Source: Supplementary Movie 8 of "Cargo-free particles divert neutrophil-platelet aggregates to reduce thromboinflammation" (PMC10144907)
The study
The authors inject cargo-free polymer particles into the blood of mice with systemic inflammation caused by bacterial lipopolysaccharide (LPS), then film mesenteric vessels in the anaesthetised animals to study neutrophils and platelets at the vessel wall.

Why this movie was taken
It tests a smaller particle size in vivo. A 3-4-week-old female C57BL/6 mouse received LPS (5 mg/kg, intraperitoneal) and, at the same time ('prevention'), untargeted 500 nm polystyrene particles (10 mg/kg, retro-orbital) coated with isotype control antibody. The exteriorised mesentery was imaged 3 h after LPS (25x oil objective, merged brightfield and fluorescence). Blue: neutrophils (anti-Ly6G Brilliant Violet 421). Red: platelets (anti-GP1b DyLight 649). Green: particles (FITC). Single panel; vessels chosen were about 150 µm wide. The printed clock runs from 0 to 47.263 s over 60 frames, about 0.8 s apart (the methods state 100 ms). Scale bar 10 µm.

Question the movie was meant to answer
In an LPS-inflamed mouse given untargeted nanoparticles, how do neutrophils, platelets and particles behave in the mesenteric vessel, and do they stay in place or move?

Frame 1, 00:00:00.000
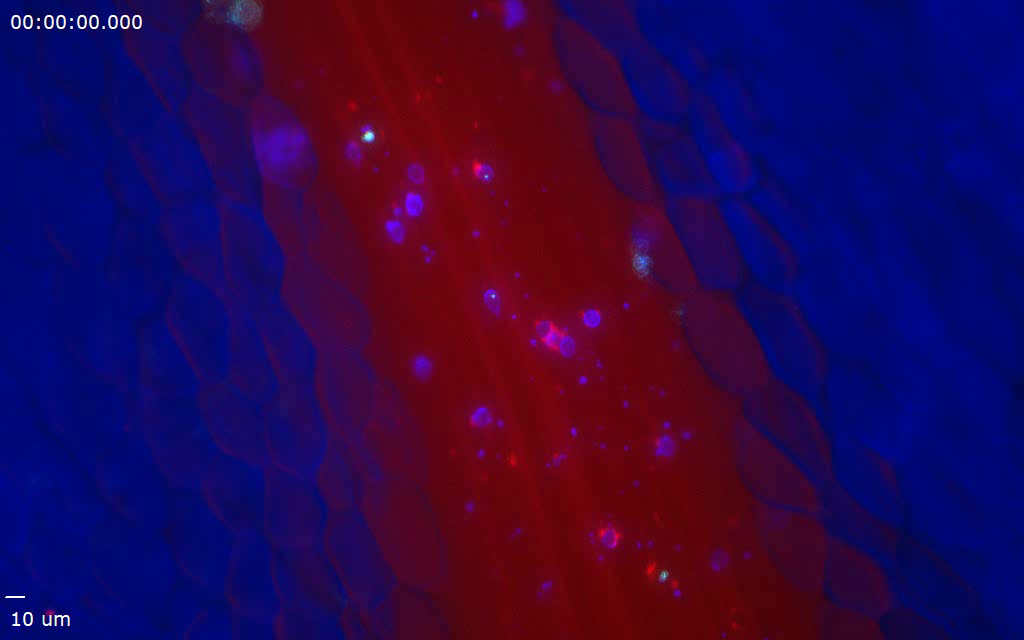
The system is an inflamed mesenteric vessel, about 150 µm wide and flanked by large, close-packed cells that are probably adipocytes. Blood normally carries neutrophils and platelets past a quiet endothelium. LPS is known to make endothelium, chiefly in venules, display P- and E-selectin and then ICAM-1, so neutrophils roll on selectins and arrest through β2 integrins. Activated platelets can bind them, largely through P-selectin and PSGL-1 (PMC5116072). Circulating particles may be taken up by neutrophils, and the experiment asks whether 500 nm particles alter this recruitment.

Three hours after LPS, some fifteen Ly6G-positive neutrophils are scattered across the vessel, sharp enough to be moving far slower than the blood, probably on the wall nearest the objective. GP1b signal fills the lumen with faint lengthwise streaks, as expected of fast-flowing platelets, perhaps with unbound antibody. It concentrates on some neutrophils, most clearly where platelets sit among two or three clustered cells, suggesting neutrophil-platelet aggregates; other neutrophils look bare. Particles are sparse: two neutrophils each carry a single spot, the brightest cluster sits against small Ly6G-positive specks beside another neutrophil, and one spot lies on the wall with no neutrophil body around it. Granular signal at the vessel margins could be particle-laden phagocytes or autofluorescence. Ly6G-positive specks may be neutrophil fragments. One frame cannot separate rolling from firm adhesion.

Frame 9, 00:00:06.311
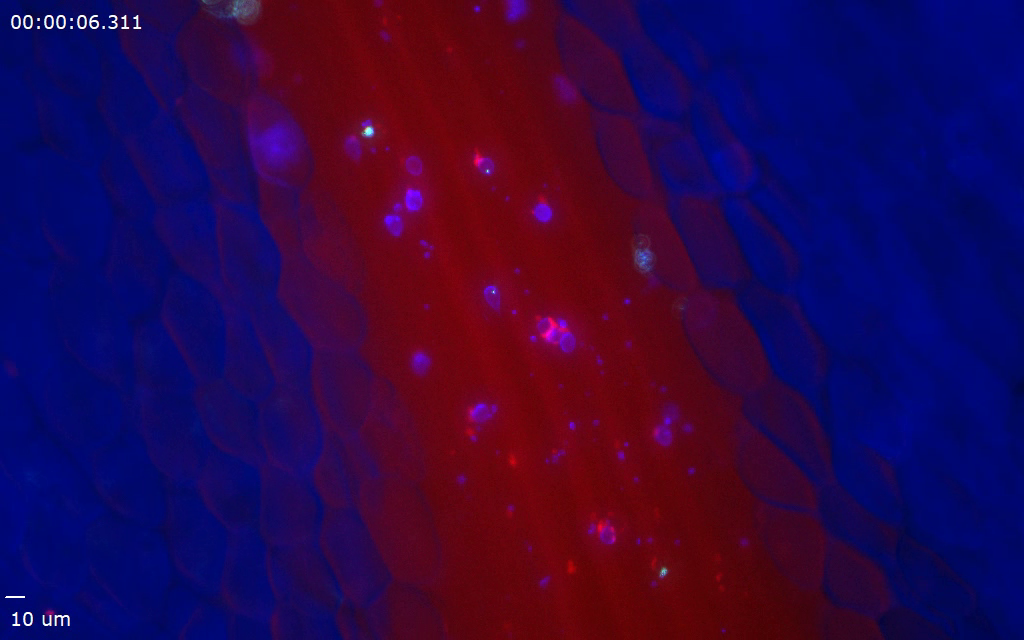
Two modes of neutrophil recruitment now separate: most of these cells are firmly arrested, while a few are rolling. One neutrophil starts beside the platelet-rich cluster and travels along the vessel axis past its neighbours, covering about 55-60 µm in 6.3 s, or roughly 9 µm/s with some unevenness. A second, out-of-focus neutrophil moves the same way along the side wall, somewhat faster. These speeds, far below free flow, fit selectin bonds breaking and reforming, and support a venule; the direction probably matches blood flow. LPS need not be the only cause of rolling: in cremaster venules, surgical exposure alone mobilises P-selectin and starts it (PMC4396399).

The arrested neutrophils keep their places relative to the surrounding tissue, probably held by β2 integrins. The two neutrophils that carry a particle stay put with it still attached or inside, but particle-free cells also hold, so particles do not account for arrest here.

Platelet contacts look more dynamic. The central aggregate keeps its GP1b signal, whereas platelets beside the downstream-rolling cell's path come and go, and those flanking the lone particle spot on the wall have thinned out.

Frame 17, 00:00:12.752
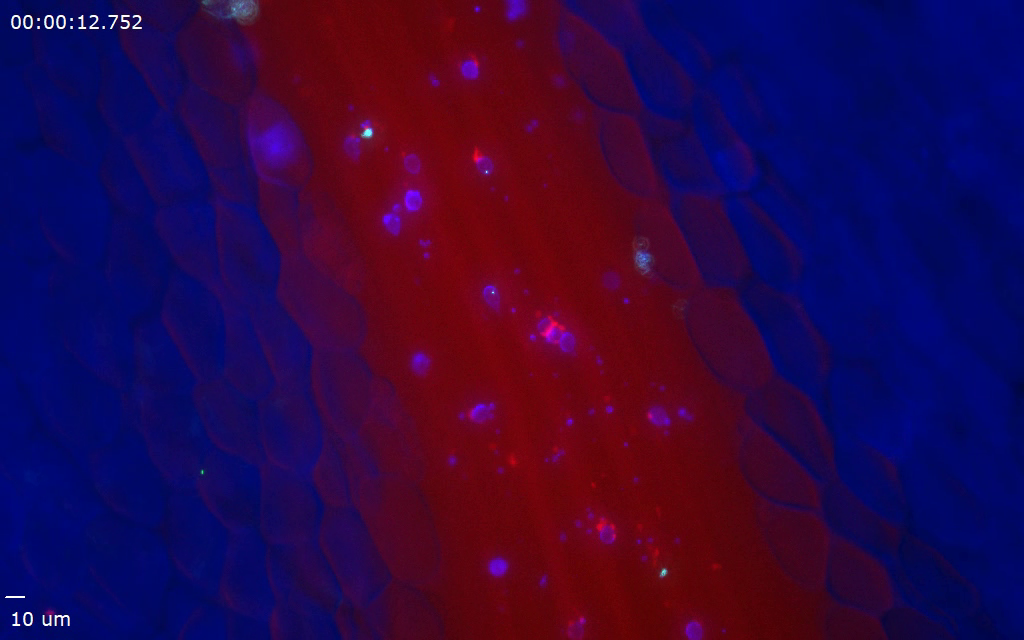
Recruitment now looks like a range of adhesion strengths, with rolling cells streaming past arrested ones. The tracked roller covers about 80 µm in 6.4 s, averaging roughly 13 µm/s, and reaches about 20 µm/s just before it draws level with a particle-bearing arrested neutrophil, then drops to about 11. The two cell bodies stay some 7 µm apart, so the drop is better explained by uneven selectin bonding than by contact. It carries GP1b signal on its downstream edge for much of the way, so platelet attachment alone does not stop a neutrophil.

An out-of-focus neutrophil rolls the same way at about 11 µm/s, and another enters from upstream at about 8 µm/s. The neutrophil it left near the side wall creeps about 10 µm, suggesting slow rolling, which in other venules involves partly activated β2 integrins. Some Ly6G-positive specks also travel at roller-like speeds, as wall-tethered fragments might.

The central neutrophil-platelet aggregate and the particle-bearing neutrophils hold their positions; no particle visibly detaches from these cells.

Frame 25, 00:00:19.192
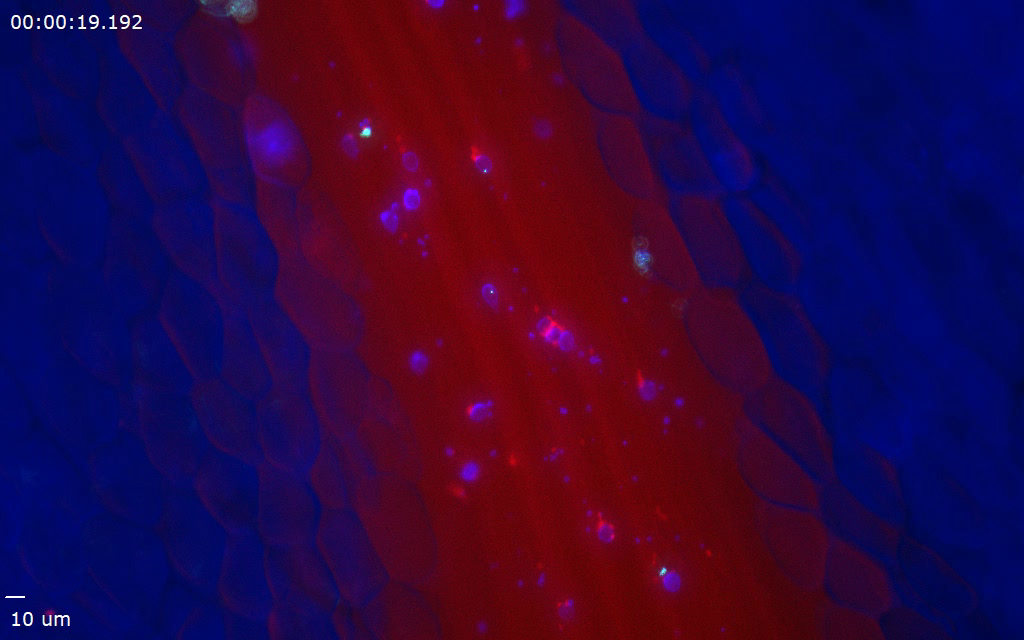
Single neutrophils now show changing adhesion strength. One roller covers about 50 µm in 6.4 s, averaging 8 µm/s but ranging from roughly 4 to 13 µm/s, as expected when few selectin bonds carry the load. A GP1b-positive patch follows 10-15 µm behind it, matching its pace; this may be a platelet on a membrane tether, a structure known in rolling neutrophils, though no tether is resolved.

Another roller slows from about 7 to 2 µm/s as it comes alongside a stationary particle spot. Contact could brake it, but so could strengthening integrin bonds. Conversely, the side-wall neutrophil creeps, then speeds up to about 4 µm/s while GP1b signal grows on its downstream edge, so gaining platelets does not anchor it.

The earlier tracked roller slows to about 6 µm/s as it leaves downstream, and the out-of-focus one continues at about 13 µm/s. The central aggregate and the particles on arrested neutrophils stay put.

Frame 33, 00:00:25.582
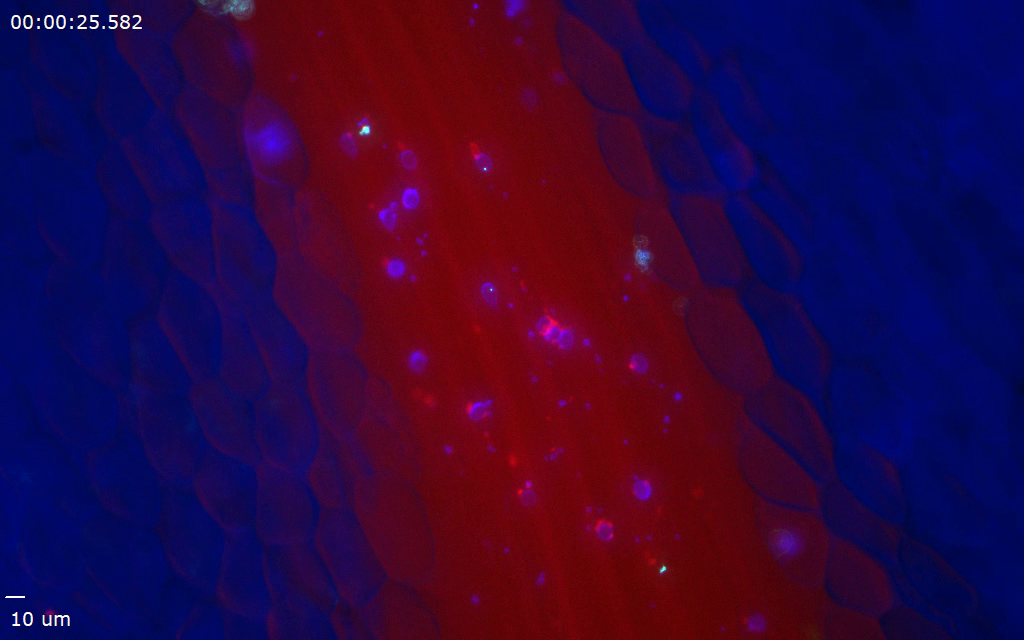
Neutrophil adhesion now strengthens and weakens within seconds. The roller beside the particle spot advances at only about 3 µm/s for 2.4 s while overlapping it, then breaks free and rolls on at roughly 10-15 µm/s. The particle stays behind, probably held by the wall or another cell, so this brief contact ended without uptake or lasting arrest.

Another roller accelerates to about 17 µm/s on average, peaking above 30 as it nears an arrested neutrophil, then slows after passing without dislodging it. Its trailing GP1b patch falls to about 65-70 µm behind, so the earlier tether idea loses support: they separated or were never linked.

A GP1b-bearing neutrophil alternates between about 15 and 3 µm/s, fitting selectin bonds that repeatedly catch and fail. The side-wall neutrophil slows to 1-2 µm/s as its GP1b patch shrinks, again uncoupling platelet cover from braking. The central aggregate and particle-bearing arrested neutrophils hold firm.

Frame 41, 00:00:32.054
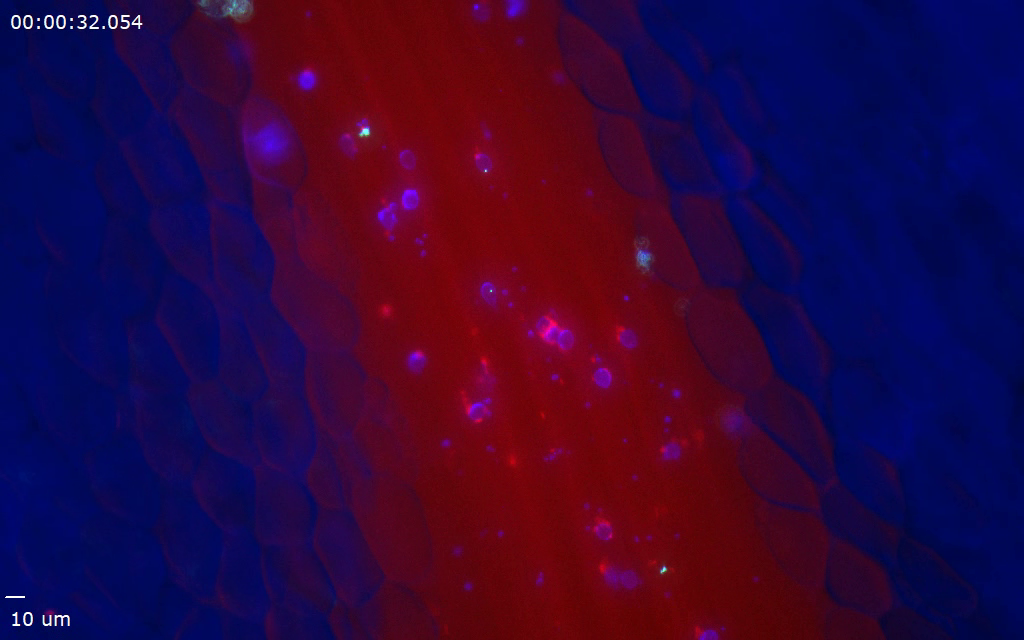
Rolling neutrophils keep switching between weak and strong braking. A GP1b-bearing neutrophil upstream lingers at about 2 µm/s for four seconds, then surges at 20-30 µm/s past an arrested neutrophil, still carrying its platelet signal. Another roller does the reverse, falling from about 15 to 2 µm/s some 28 µm short of the central aggregate. That distance argues against direct contact with the aggregate as the brake; locally dense endothelial selectin or newly engaged β2 integrins are likelier, though lasting arrest is unproven.

The lead roller jumps past an arrested pair at about 36 µm/s, slows to 10-14 beside an arrested neutrophil next to the brightest particle cluster, then continues without visibly taking particles. Its former trailing GP1b patch is now about 125 µm behind and travels past another arrested neutrophil on its own, so the tether idea can be dropped.

Not every cell with particle-channel signal is fixed: an out-of-focus Ly6G-positive cell rolls along the side wall at about 10 µm/s with granular signal in that channel. It may hold particles, or its granules may autofluoresce.

The side-wall neutrophil creeps at about 2 µm/s, new rollers arrive from upstream, and the central aggregate and the two single-particle neutrophils stay fixed.

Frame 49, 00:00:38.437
═══
_Work to be completed_. Transcribe the full listing exactly, but keep every image out of it.

_Result_.
Source: Supplementary Movie 8 of "Cargo-free particles divert neutrophil-platelet aggregates to reduce thromboinflammation" (PMC10144907)
The study
The authors inject cargo-free polymer particles into the blood of mice with systemic inflammation caused by bacterial lipopolysaccharide (LPS), then film mesenteric vessels in the anaesthetised animals to study neutrophils and platelets at the vessel wall.

Why this movie was taken
It tests a smaller particle size in vivo. A 3-4-week-old female C57BL/6 mouse received LPS (5 mg/kg, intraperitoneal) and, at the same time ('prevention'), untargeted 500 nm polystyrene particles (10 mg/kg, retro-orbital) coated with isotype control antibody. The exteriorised mesentery was imaged 3 h after LPS (25x oil objective, merged brightfield and fluorescence). Blue: neutrophils (anti-Ly6G Brilliant Violet 421). Red: platelets (anti-GP1b DyLight 649). Green: particles (FITC). Single panel; vessels chosen were about 150 µm wide. The printed clock runs from 0 to 47.263 s over 60 frames, about 0.8 s apart (the methods state 100 ms). Scale bar 10 µm.

Question the movie was meant to answer
In an LPS-inflamed mouse given untargeted nanoparticles, how do neutrophils, platelets and particles behave in the mesenteric vessel, and do they stay in place or move?

Frame 1, 00:00:00.000
The system is an inflamed mesenteric vessel, about 150 µm wide and flanked by large, close-packed cells that are probably adipocytes. Blood normally carries neutrophils and platelets past a quiet endothelium. LPS is known to make endothelium, chiefly in venules, display P- and E-selectin and then ICAM-1, so neutrophils roll on selectins and arrest through β2 integrins. Activated platelets can bind them, largely through P-selectin and PSGL-1 (PMC5116072). Circulating particles may be taken up by neutrophils, and the experiment asks whether 500 nm particles alter this recruitment.

Three hours after LPS, some fifteen Ly6G-positive neutrophils are scattered across the vessel, sharp enough to be moving far slower than the blood, probably on the wall nearest the objective. GP1b signal fills the lumen with faint lengthwise streaks, as expected of fast-flowing platelets, perhaps with unbound antibody. It concentrates on some neutrophils, most clearly where platelets sit among two or three clustered cells, suggesting neutrophil-platelet aggregates; other neutrophils look bare. Particles are sparse: two neutrophils each carry a single spot, the brightest cluster sits against small Ly6G-positive specks beside another neutrophil, and one spot lies on the wall with no neutrophil body around it. Granular signal at the vessel margins could be particle-laden phagocytes or autofluorescence. Ly6G-positive specks may be neutrophil fragments. One frame cannot separate rolling from firm adhesion.

Frame 9, 00:00:06.311
Two modes of neutrophil recruitment now separate: most of these cells are firmly arrested, while a few are rolling. One neutrophil starts beside the platelet-rich cluster and travels along the vessel axis past its neighbours, covering about 55-60 µm in 6.3 s, or roughly 9 µm/s with some unevenness. A second, out-of-focus neutrophil moves the same way along the side wall, somewhat faster. These speeds, far below free flow, fit selectin bonds breaking and reforming, and support a venule; the direction probably matches blood flow. LPS need not be the only cause of rolling: in cremaster venules, surgical exposure alone mobilises P-selectin and starts it (PMC4396399).

The arrested neutrophils keep their places relative to the surrounding tissue, probably held by β2 integrins. The two neutrophils that carry a particle stay put with it still attached or inside, but particle-free cells also hold, so particles do not account for arrest here.

Platelet contacts look more dynamic. The central aggregate keeps its GP1b signal, whereas platelets beside the downstream-rolling cell's path come and go, and those flanking the lone particle spot on the wall have thinned out.

Frame 17, 00:00:12.752
Recruitment now looks like a range of adhesion strengths, with rolling cells streaming past arrested ones. The tracked roller covers about 80 µm in 6.4 s, averaging roughly 13 µm/s, and reaches about 20 µm/s just before it draws level with a particle-bearing arrested neutrophil, then drops to about 11. The two cell bodies stay some 7 µm apart, so the drop is better explained by uneven selectin bonding than by contact. It carries GP1b signal on its downstream edge for much of the way, so platelet attachment alone does not stop a neutrophil.

An out-of-focus neutrophil rolls the same way at about 11 µm/s, and another enters from upstream at about 8 µm/s. The neutrophil it left near the side wall creeps about 10 µm, suggesting slow rolling, which in other venules involves partly activated β2 integrins. Some Ly6G-positive specks also travel at roller-like speeds, as wall-tethered fragments might.

The central neutrophil-platelet aggregate and the particle-bearing neutrophils hold their positions; no particle visibly detaches from these cells.

Frame 25, 00:00:19.192
Single neutrophils now show changing adhesion strength. One roller covers about 50 µm in 6.4 s, averaging 8 µm/s but ranging from roughly 4 to 13 µm/s, as expected when few selectin bonds carry the load. A GP1b-positive patch follows 10-15 µm behind it, matching its pace; this may be a platelet on a membrane tether, a structure known in rolling neutrophils, though no tether is resolved.

Another roller slows from about 7 to 2 µm/s as it comes alongside a stationary particle spot. Contact could brake it, but so could strengthening integrin bonds. Conversely, the side-wall neutrophil creeps, then speeds up to about 4 µm/s while GP1b signal grows on its downstream edge, so gaining platelets does not anchor it.

The earlier tracked roller slows to about 6 µm/s as it leaves downstream, and the out-of-focus one continues at about 13 µm/s. The central aggregate and the particles on arrested neutrophils stay put.

Frame 33, 00:00:25.582
Neutrophil adhesion now strengthens and weakens within seconds. The roller beside the particle spot advances at only about 3 µm/s for 2.4 s while overlapping it, then breaks free and rolls on at roughly 10-15 µm/s. The particle stays behind, probably held by the wall or another cell, so this brief contact ended without uptake or lasting arrest.

Another roller accelerates to about 17 µm/s on average, peaking above 30 as it nears an arrested neutrophil, then slows after passing without dislodging it. Its trailing GP1b patch falls to about 65-70 µm behind, so the earlier tether idea loses support: they separated or were never linked.

A GP1b-bearing neutrophil alternates between about 15 and 3 µm/s, fitting selectin bonds that repeatedly catch and fail. The side-wall neutrophil slows to 1-2 µm/s as its GP1b patch shrinks, again uncoupling platelet cover from braking. The central aggregate and particle-bearing arrested neutrophils hold firm.

Frame 41, 00:00:32.054
Rolling neutrophils keep switching between weak and strong braking. A GP1b-bearing neutrophil upstream lingers at about 2 µm/s for four seconds, then surges at 20-30 µm/s past an arrested neutrophil, still carrying its platelet signal. Another roller does the reverse, falling from about 15 to 2 µm/s some 28 µm short of the central aggregate. That distance argues against direct contact with the aggregate as the brake; locally dense endothelial selectin or newly engaged β2 integrins are likelier, though lasting arrest is unproven.

The lead roller jumps past an arrested pair at about 36 µm/s, slows to 10-14 beside an arrested neutrophil next to the brightest particle cluster, then continues without visibly taking particles. Its former trailing GP1b patch is now about 125 µm behind and travels past another arrested neutrophil on its own, so the tether idea can be dropped.

Not every cell with particle-channel signal is fixed: an out-of-focus Ly6G-positive cell rolls along the side wall at about 10 µm/s with granular signal in that channel. It may hold particles, or its granules may autofluoresce.

The side-wall neutrophil creeps at about 2 µm/s, new rollers arrive from upstream, and the central aggregate and the two single-particle neutrophils stay fixed.

Frame 49, 00:00:38.437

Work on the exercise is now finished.